How an Empty Dessert Plate Inspired the Frisbee

Stacy Conradt
English actress Jenny Hanley shows off her Frisbee skills in 1971.
English actress Jenny Hanley shows off her Frisbee skills in 1971. / Dove/Daily Express/Hulton Archive via Getty Images

Back in 1937, 17-year-old Fred Morrison and his girlfriend, Lucile Nay, were keeping themselves entertained during a family picnic by throwing the lid to a popcorn tin back and forth. They had such a blast that they started experimenting with other options to see if they could improve upon their game. Morrison raided his mom’s stash of pie tins and discovered that they held up much better than the flimsy popcorn lid. It was this disc the duo was tossing around on a beach when a spectator observed how much fun they were having; he offered them a quarter for their pie tin. The tin had only cost a nickel brand new, so Morrison readily agreed and began selling Flyin’ Cake Pans on California beaches shortly thereafter.

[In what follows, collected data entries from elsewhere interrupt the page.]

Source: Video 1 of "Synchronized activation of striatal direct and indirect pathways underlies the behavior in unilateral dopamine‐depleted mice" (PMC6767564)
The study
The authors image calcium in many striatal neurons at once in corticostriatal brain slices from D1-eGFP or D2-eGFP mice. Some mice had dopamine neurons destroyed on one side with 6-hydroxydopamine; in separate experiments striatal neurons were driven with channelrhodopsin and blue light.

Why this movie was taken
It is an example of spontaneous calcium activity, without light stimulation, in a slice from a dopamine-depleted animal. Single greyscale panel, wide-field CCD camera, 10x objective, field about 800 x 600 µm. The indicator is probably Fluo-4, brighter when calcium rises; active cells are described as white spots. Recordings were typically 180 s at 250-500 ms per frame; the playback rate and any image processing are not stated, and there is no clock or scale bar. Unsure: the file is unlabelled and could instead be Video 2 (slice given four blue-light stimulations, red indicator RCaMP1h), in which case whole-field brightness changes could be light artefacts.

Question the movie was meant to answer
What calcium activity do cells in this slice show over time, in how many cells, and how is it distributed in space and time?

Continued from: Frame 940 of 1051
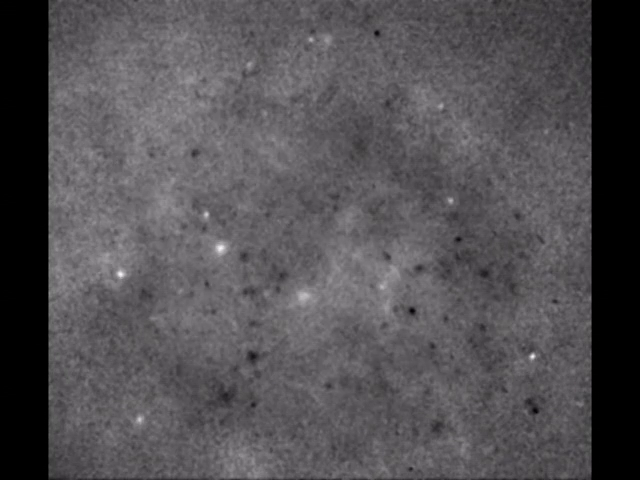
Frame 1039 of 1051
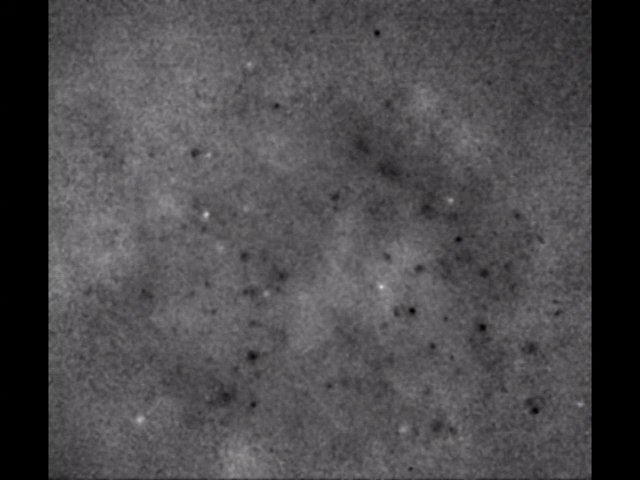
The neurons driven by the third train clear their calcium at different rates. One of the pair near the top is nearly gone by 957 and the other fades by about 1000. The left-flank cell falls to about a third by 989 and is lost by 1020, and its strong neighbour declines more slowly, as after the second train, so part of recovery is a property of each cell. The hazy cell left of centre holds its peak until about 1000 and is weak by 1039, outlasted by its haze, and the low-left cell barely declines. Such long plateaus probably mean continued firing, or slow calcium in an astrocyte.

Other cells follow their own course. A soma right of centre climbs slowly and stays bright. A small soma above the strong neighbour and one beside the hazy cell rise until about 989 and then weaken; a lower-right soma emerges after 973 and is still rising at 1039. Local inputs or release from inhibition could explain these, but slow astrocyte signals remain possible. The small soma that has stayed bright since the second train still does.

The compact right-hand soma disappears by 989, while the oblique dark patch and the right-hand dark spots deepen again. The fourth train has not yet arrived.

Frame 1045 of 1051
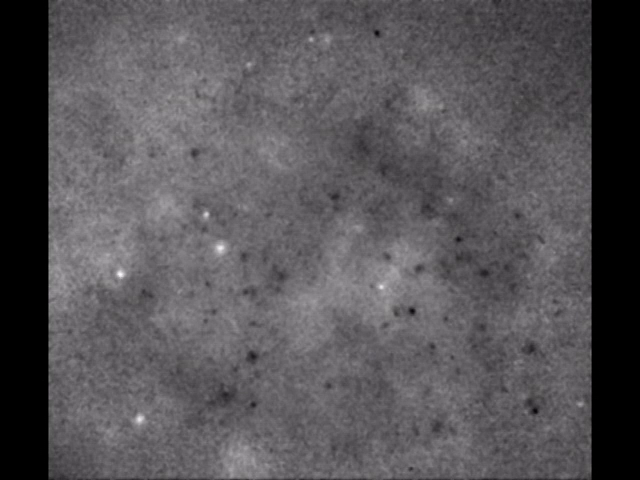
The fourth and last announced 14 Hz train drives the smallest group of its series, about nine clear somata. Between frames 1041 and 1043 the left-flank cell and its strong neighbour regain bright somata, the persistent low-left cell strengthens and the pair near the top returns. The hazy cell left of centre, prominent after the third train, does not return and loses more calcium, while a fainter central soma above it, silent last time, comes back. The core is thus dependable and the fringe is not. The left-flank cell and a member of the top pair occupy places that rose at all eight stimuli, continuous and pulsed.

The dwindling group echoes the continuous clip, while the left-flank cell still rises strongly, so recruitment weakens mainly by losing cells.

In the same step, the lower-right soma and the small one beside the hazy cell vanish and a right-hand soma fades, while some dark spots on the right fill in. Inhibition from driven projection neurons could silence cells, but losses this abrupt also fit frames left out during the light. The field brightens again, most in the centre. Nothing here identifies D1 or D2 cells, or states whether this slice lost its dopamine.

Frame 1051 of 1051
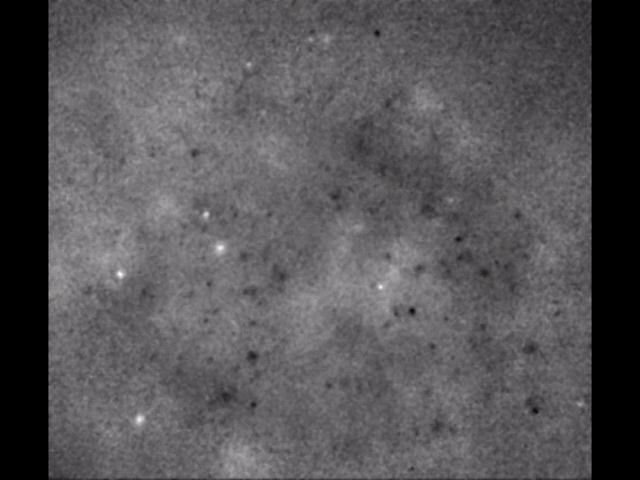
The driven cells hold their calcium to the end of the movie. The left-flank cell, its strong neighbour, the small soma above that neighbour, the low-left cell and the pair near the top show little change beyond noise, and no new cell joins. Earlier declines in the left-flank cell became clear only some fifteen to twenty frames after onset, so this short plateau is expected and cannot show whether firing continues or calcium is simply not yet cleared. Recovery from the fourth train is not recorded.

Overall, each clip contains four light-locked rises, matching its card. A small core, led by the left-flank cell, answers continuous light and 14 Hz pulses alike; around it, a larger and changing fringe joins some stimuli and shrinks with repetition, while other cells follow their own slow timing. Channelrhodopsin drive is the best explanation, because rises come together only at the stimuli and in discrete cells. The movie has no slice without channelrhodopsin and no blocker, so it cannot separate cells driven by their own channels from cells recruited through the circuit, and it cannot attribute the activity to D1 or D2 cells or to dopamine loss.

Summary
This is a light-driven slice, not spontaneous activity: the cards name RCaMP1h, continuous stimulation (four times), then 14 Hz patterned stimulation (four times). Striatal projection neurons rest at very negative potentials; channelrhodopsin current depolarizes them, spiking admits calcium, and pumps and exchangers clear it. In the continuous clip two cells first rose on their own (151-193), then light drove about 60, 30, 40 and 15 somata near frames 194, 292, 388 and 485. In the 14 Hz clip a few cells again rose alone (693-730), then trains near 732, 834, 938 and 1042 drove about 24, 13, 13 and 9. Between stimuli, cells recovered over tens of frames on individual schedules; a few rose late or climbed throughout. The left-flank cell, one top cell and the right-hand cell rose at all eight stimuli, and the left-flank cell's strong neighbour at all four trains. The group shrank with repetition, though not at every step.

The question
Partly. The movie shows scattered somata rising together at each stimulus, with no spreading front, a repeated core and a changing fringe; outside the stimuli, comparable windows contain at most one such rapid rise. The paper's separate spontaneous video has no such field-wide steps. Spontaneous activity is visible here only briefly, before each first stimulus and in late or slow cells between stimuli. Silent cells are invisible, so the active fraction is unknown. No light marker or clock is shown, and frames under the light may be missing, so latency and rates cannot be measured. Continuous and 14 Hz counts should be compared cautiously: the clips were shown in one order and each has its own starting image. Cell type and dopamine state are not given for this slice.

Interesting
1. A few cells answer all eight stimuli while many others join only once or twice. Strong channelrhodopsin expression or a resting potential near threshold could make the core; changing inhibition could select the fringe. High confidence in the repetition, low in its cause. Test: image channelrhodopsin expression, and repeat with glutamate and GABA-A blockers.

2. Cells active before a stimulus but not driven by it often lose half or more of their signal within a few frames (196, 295, 487, 736, 1045). Light-driven neurons can inhibit neighbours (PMC4195370), but omitted frames would look the same. Moderate confidence in the pattern, low in the cause. Test: continuous raw recording through the light, with and without GABA-A blockade, and a slice without channelrhodopsin.

3. Dark spots can be cells. The strong right-hand cell of the first clip is a dark spot in the second, deepening at rest and filling in at each train, as expected if it was still bright in the starting image. High confidence for that cell, moderate for the others. Test: unsubtracted images.

4. Haze outlasts somata around the left-flank cell (532) and the central cell (921), and the whole-field glow steps up at each train faster than it fades. Neuropil, deeper neurons or astrocytes may hold calcium longer; RCaMP photoswitching is unlikely (PMC3586699). Moderate confidence in the observation, low in its source. Test: two-photon imaging with separate neuronal and astrocytic indicators, and tetrodotoxin.

Fast forward 10 years. Through his tenure as a fighter-bomber pilot in WWII, Morrison continued to think about improving the design of the flying discs he and Nay (now his wife) had loved so much. He tinkered with it until he developed a model the flew better because of its sloped edge, which is still known today as Morrison’s slope. Trying to capitalize on the UFO craze, he stamped the names of the planets around the edge of the disc and started calling the toy the Pluto Platter.

Flying discs 101

Walter Frederick Morrison promoting his Pluto Platters, forerunner of the Frisbee.
Walter Frederick Morrison promoting his Pluto Platters, forerunner of the Frisbee. / Connecticut State Library, Wikimedia Commons // Public Domain

You wouldn’t think flying discs require much explanation, but those early models had instructions printed on the underside, just in case people didn’t know how to handle the toy: “Play catch. Invent games. To fly, flip away backhand. Flat flip flies straight. Tilted flip curves. Experiment!”

By 1957, Morrison had racked up enough Pluto Platter sales to attract the attention of fledgling toy company Wham-O. After buying the rights, Wham-O rebranded the disc “Frisbee” after the Frisbie Pie Company. You see, students at Yale had picked up on the idea of tossing a tin back and forth and were using the local company’s pie receptacles in their games. In fact, it may have been the Yalies who put the Frisbie Pie Company out of business—when they started using pie tins for sport, the company complained that they had suffered a loss of at least 5000 reusable pie plates. Frisbie closed its doors shortly after the Frisbee discs came out in 1958, but as you’ve probably noticed, Frisbees are still going strong. (And in 2016, Connecticut's Dan O'Connor—a Frisbee aficionado, historian, and pie lover—relaunched the Frisbie Pie Company using its original recipes.)

Since then, Wham-O has sold somewhere in the neighborhood of 300 million discs—not too shabby for a pastime invented from an empty dessert plate.

A version of this story ran in 2011; it has been updated for 2022.